Transcribe all of the records exactly, leaving every line as it is.

>>>

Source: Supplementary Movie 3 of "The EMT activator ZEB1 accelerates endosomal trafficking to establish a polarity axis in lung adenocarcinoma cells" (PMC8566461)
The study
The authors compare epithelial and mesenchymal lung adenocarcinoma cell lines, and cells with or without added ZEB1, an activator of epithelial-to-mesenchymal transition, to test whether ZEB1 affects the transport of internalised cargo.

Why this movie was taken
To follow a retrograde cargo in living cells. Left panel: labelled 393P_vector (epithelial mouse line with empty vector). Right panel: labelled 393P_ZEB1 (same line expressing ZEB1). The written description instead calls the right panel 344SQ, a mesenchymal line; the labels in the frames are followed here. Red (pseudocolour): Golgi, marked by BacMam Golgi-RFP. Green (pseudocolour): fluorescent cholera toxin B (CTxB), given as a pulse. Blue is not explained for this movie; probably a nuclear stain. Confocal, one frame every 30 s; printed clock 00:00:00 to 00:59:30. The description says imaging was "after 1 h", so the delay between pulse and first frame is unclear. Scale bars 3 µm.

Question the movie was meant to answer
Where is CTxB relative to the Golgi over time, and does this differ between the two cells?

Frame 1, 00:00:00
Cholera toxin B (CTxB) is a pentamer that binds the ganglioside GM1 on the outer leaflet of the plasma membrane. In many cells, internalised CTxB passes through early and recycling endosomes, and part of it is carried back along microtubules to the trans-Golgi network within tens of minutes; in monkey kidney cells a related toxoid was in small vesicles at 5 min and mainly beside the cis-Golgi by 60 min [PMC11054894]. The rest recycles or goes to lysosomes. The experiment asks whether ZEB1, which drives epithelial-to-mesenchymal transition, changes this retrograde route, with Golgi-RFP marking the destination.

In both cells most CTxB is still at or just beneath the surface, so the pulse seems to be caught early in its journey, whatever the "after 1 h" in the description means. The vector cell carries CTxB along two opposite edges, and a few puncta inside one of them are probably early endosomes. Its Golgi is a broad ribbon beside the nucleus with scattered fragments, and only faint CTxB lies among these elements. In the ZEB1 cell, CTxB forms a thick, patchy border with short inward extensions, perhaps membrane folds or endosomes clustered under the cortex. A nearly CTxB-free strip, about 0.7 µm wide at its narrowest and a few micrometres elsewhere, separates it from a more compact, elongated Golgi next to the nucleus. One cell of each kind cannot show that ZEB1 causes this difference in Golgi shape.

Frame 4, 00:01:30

<<<

◆ **Response**
Source: Supplementary Movie 3 of "The EMT activator ZEB1 accelerates endosomal trafficking to establish a polarity axis in lung adenocarcinoma cells" (PMC8566461)
The study
The authors compare epithelial and mesenchymal lung adenocarcinoma cell lines, and cells with or without added ZEB1, an activator of epithelial-to-mesenchymal transition, to test whether ZEB1 affects the transport of internalised cargo.

Why this movie was taken
To follow a retrograde cargo in living cells. Left panel: labelled 393P_vector (epithelial mouse line with empty vector). Right panel: labelled 393P_ZEB1 (same line expressing ZEB1). The written description instead calls the right panel 344SQ, a mesenchymal line; the labels in the frames are followed here. Red (pseudocolour): Golgi, marked by BacMam Golgi-RFP. Green (pseudocolour): fluorescent cholera toxin B (CTxB), given as a pulse. Blue is not explained for this movie; probably a nuclear stain. Confocal, one frame every 30 s; printed clock 00:00:00 to 00:59:30. The description says imaging was "after 1 h", so the delay between pulse and first frame is unclear. Scale bars 3 µm.

Question the movie was meant to answer
Where is CTxB relative to the Golgi over time, and does this differ between the two cells?

Frame 1, 00:00:00
Cholera toxin B (CTxB) is a pentamer that binds the ganglioside GM1 on the outer leaflet of the plasma membrane. In many cells, internalised CTxB passes through early and recycling endosomes, and part of it is carried back along microtubules to the trans-Golgi network within tens of minutes; in monkey kidney cells a related toxoid was in small vesicles at 5 min and mainly beside the cis-Golgi by 60 min [PMC11054894]. The rest recycles or goes to lysosomes. The experiment asks whether ZEB1, which drives epithelial-to-mesenchymal transition, changes this retrograde route, with Golgi-RFP marking the destination.

In both cells most CTxB is still at or just beneath the surface, so the pulse seems to be caught early in its journey, whatever the "after 1 h" in the description means. The vector cell carries CTxB along two opposite edges, and a few puncta inside one of them are probably early endosomes. Its Golgi is a broad ribbon beside the nucleus with scattered fragments, and only faint CTxB lies among these elements. In the ZEB1 cell, CTxB forms a thick, patchy border with short inward extensions, perhaps membrane folds or endosomes clustered under the cortex. A nearly CTxB-free strip, about 0.7 µm wide at its narrowest and a few micrometres elsewhere, separates it from a more compact, elongated Golgi next to the nucleus. One cell of each kind cannot show that ZEB1 causes this difference in Golgi shape.

Frame 4, 00:01:30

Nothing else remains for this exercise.